═══ Provided data
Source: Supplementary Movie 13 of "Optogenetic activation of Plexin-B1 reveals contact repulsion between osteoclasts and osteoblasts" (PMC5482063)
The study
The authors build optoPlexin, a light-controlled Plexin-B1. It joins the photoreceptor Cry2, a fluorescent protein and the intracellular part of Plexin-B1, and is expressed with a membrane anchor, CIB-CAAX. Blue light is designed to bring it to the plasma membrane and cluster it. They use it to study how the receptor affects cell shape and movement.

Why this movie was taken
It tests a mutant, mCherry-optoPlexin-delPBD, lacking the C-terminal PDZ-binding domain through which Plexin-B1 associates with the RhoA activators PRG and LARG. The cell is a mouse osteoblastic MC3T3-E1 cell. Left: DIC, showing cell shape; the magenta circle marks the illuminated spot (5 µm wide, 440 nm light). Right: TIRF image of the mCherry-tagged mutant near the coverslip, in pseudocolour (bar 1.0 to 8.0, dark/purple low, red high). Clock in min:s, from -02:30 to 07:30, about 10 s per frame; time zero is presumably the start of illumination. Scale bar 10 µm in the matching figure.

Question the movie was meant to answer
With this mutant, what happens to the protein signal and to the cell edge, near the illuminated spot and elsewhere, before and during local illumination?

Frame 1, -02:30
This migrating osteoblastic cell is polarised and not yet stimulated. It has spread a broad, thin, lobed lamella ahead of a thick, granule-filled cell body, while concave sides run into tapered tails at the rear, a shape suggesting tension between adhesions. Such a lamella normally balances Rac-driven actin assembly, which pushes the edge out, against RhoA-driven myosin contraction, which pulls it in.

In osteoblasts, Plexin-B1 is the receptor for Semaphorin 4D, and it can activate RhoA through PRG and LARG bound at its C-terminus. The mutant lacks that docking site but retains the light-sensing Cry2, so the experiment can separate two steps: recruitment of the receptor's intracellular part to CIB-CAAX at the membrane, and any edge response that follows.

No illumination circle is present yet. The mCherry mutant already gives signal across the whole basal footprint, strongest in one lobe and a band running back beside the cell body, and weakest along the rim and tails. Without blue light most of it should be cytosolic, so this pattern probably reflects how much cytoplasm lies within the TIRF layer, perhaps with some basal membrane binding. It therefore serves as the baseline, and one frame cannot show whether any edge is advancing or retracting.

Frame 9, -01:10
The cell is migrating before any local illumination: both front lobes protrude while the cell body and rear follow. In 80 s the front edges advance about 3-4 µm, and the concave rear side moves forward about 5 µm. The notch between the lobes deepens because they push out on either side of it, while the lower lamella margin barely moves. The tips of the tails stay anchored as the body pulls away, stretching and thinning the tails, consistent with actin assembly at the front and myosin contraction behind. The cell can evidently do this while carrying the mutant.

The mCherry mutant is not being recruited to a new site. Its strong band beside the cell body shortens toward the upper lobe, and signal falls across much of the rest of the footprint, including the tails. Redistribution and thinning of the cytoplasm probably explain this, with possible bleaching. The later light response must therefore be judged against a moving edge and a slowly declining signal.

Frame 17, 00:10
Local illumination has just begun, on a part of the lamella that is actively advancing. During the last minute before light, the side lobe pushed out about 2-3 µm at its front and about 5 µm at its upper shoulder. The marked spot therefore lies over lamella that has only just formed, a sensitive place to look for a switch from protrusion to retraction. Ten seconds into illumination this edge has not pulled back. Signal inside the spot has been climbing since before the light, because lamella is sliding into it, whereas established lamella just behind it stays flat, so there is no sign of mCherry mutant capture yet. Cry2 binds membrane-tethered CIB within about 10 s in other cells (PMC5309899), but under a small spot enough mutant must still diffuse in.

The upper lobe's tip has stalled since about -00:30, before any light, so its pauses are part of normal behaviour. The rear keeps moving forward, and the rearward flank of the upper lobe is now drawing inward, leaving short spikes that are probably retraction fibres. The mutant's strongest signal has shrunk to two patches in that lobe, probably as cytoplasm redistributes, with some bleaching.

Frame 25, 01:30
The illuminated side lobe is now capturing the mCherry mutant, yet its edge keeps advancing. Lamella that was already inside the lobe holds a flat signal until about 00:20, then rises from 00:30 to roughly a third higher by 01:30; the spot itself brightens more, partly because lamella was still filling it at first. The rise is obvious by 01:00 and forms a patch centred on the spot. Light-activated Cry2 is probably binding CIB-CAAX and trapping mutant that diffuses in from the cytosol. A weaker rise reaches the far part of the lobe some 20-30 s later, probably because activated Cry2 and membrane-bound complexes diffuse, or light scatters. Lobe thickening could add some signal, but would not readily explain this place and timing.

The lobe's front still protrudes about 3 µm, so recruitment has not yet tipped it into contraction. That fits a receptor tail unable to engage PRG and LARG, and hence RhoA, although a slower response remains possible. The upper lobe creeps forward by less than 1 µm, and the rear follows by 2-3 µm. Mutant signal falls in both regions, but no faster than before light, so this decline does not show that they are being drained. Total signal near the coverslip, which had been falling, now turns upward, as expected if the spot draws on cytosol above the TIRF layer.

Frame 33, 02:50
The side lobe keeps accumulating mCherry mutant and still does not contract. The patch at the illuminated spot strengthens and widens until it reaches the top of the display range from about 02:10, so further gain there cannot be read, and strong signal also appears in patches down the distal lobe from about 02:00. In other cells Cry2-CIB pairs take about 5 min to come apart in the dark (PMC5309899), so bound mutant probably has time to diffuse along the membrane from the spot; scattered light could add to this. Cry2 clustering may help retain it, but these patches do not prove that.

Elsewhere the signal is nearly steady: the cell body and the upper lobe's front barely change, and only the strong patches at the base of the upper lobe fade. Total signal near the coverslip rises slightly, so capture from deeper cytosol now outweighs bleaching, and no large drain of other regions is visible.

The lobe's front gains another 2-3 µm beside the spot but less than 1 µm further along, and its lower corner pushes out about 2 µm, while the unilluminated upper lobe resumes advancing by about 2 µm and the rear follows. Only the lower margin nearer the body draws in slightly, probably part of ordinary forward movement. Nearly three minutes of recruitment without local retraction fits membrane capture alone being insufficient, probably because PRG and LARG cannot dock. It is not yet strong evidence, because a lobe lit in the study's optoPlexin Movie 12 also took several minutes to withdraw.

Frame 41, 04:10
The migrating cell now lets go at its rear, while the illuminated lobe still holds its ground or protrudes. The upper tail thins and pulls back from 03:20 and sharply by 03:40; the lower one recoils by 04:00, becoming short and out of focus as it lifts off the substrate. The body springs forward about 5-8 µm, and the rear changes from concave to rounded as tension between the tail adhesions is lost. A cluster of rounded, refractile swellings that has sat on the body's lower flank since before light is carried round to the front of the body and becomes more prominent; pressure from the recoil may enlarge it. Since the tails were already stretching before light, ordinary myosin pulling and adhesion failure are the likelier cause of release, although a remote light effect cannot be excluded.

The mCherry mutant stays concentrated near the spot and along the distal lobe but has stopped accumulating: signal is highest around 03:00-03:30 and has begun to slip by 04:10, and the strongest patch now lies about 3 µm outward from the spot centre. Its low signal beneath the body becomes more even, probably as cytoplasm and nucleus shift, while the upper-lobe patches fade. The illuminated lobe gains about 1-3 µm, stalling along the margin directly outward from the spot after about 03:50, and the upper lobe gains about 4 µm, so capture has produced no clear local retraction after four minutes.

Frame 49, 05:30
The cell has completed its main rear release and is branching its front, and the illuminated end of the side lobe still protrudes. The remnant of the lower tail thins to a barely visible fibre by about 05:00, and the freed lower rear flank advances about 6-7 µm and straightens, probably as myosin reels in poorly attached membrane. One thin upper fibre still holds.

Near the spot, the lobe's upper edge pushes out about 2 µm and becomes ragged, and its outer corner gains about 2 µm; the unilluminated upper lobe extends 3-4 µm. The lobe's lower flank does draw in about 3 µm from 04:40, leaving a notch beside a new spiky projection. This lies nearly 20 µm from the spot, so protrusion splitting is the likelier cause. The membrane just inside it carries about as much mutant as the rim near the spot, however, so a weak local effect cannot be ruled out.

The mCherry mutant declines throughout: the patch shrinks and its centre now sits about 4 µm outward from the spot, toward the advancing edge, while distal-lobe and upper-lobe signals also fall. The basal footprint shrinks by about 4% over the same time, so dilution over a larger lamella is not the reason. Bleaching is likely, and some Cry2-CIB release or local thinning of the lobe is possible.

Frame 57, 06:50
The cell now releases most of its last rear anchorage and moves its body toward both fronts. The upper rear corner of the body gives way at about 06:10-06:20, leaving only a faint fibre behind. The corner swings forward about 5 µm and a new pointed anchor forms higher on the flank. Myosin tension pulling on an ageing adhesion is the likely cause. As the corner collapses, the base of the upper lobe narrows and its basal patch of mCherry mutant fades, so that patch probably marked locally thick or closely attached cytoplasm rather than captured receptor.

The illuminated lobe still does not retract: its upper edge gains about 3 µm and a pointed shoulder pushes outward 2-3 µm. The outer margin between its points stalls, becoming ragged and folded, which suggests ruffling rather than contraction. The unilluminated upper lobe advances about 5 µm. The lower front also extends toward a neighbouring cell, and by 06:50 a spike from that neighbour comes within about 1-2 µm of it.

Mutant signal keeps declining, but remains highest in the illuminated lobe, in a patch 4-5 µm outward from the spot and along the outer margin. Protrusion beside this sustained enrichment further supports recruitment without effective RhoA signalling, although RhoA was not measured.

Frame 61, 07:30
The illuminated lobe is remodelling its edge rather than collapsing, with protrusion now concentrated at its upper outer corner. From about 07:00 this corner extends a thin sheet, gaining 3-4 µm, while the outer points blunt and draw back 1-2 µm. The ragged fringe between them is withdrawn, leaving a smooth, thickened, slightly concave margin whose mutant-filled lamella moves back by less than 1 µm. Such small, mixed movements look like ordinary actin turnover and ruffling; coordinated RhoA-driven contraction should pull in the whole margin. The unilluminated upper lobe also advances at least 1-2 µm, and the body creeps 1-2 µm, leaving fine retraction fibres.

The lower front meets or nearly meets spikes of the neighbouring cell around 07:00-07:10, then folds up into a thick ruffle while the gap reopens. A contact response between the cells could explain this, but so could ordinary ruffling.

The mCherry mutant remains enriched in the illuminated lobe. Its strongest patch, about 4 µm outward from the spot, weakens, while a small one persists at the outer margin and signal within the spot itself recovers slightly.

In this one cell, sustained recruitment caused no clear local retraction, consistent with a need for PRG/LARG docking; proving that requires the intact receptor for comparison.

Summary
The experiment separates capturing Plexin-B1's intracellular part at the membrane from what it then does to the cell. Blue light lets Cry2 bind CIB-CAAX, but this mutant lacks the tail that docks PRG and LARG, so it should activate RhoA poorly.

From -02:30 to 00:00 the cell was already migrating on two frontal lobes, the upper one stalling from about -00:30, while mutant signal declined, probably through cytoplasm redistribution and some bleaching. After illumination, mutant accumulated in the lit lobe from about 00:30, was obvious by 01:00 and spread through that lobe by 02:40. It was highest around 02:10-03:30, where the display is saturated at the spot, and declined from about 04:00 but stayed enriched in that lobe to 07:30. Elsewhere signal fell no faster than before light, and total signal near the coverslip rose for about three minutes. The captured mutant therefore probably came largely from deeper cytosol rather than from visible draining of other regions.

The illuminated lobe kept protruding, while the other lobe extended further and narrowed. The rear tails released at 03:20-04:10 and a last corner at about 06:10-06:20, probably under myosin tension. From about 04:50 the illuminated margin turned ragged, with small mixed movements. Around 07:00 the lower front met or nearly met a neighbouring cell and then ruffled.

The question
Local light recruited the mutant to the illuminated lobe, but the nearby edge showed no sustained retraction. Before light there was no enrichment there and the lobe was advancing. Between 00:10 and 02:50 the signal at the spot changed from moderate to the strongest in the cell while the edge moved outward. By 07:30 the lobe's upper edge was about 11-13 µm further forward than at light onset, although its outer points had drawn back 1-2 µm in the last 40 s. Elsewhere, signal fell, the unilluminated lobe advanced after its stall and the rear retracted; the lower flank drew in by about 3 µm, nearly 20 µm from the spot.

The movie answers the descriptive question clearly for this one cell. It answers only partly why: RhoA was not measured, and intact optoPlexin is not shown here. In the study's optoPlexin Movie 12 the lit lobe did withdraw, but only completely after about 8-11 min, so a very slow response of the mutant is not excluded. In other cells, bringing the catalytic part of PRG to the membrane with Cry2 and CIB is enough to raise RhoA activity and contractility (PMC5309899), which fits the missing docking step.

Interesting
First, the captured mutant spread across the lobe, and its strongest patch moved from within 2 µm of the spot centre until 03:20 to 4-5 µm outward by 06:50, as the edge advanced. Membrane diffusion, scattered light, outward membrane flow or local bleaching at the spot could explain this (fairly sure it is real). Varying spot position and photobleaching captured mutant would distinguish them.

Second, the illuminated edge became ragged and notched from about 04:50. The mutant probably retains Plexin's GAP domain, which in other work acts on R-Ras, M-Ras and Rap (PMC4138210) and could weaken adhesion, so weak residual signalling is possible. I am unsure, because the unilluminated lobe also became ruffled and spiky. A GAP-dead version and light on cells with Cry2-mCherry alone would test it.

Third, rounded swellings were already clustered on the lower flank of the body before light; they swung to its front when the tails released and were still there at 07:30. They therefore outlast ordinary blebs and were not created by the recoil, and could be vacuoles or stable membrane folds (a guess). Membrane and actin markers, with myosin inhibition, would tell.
══════
What the task requires: Copy out, from the records above, every line that holds the string "measured".

Answer space:
Mutant signal keeps declining, but remains highest in the illuminated lobe, in a patch 4-5 µm outward from the spot and along the outer margin. Protrusion beside this sustained enrichment further supports recruitment without effective RhoA signalling, although RhoA was not measured.
The movie answers the descriptive question clearly for this one cell. It answers only partly why: RhoA was not measured, and intact optoPlexin is not shown here. In the study's optoPlexin Movie 12 the lit lobe did withdraw, but only completely after about 8-11 min, so a very slow response of the mutant is not excluded. In other cells, bringing the catalytic part of PRG to the membrane with Cry2 and CIB is enough to raise RhoA activity and contractility (PMC5309899), which fits the missing docking step.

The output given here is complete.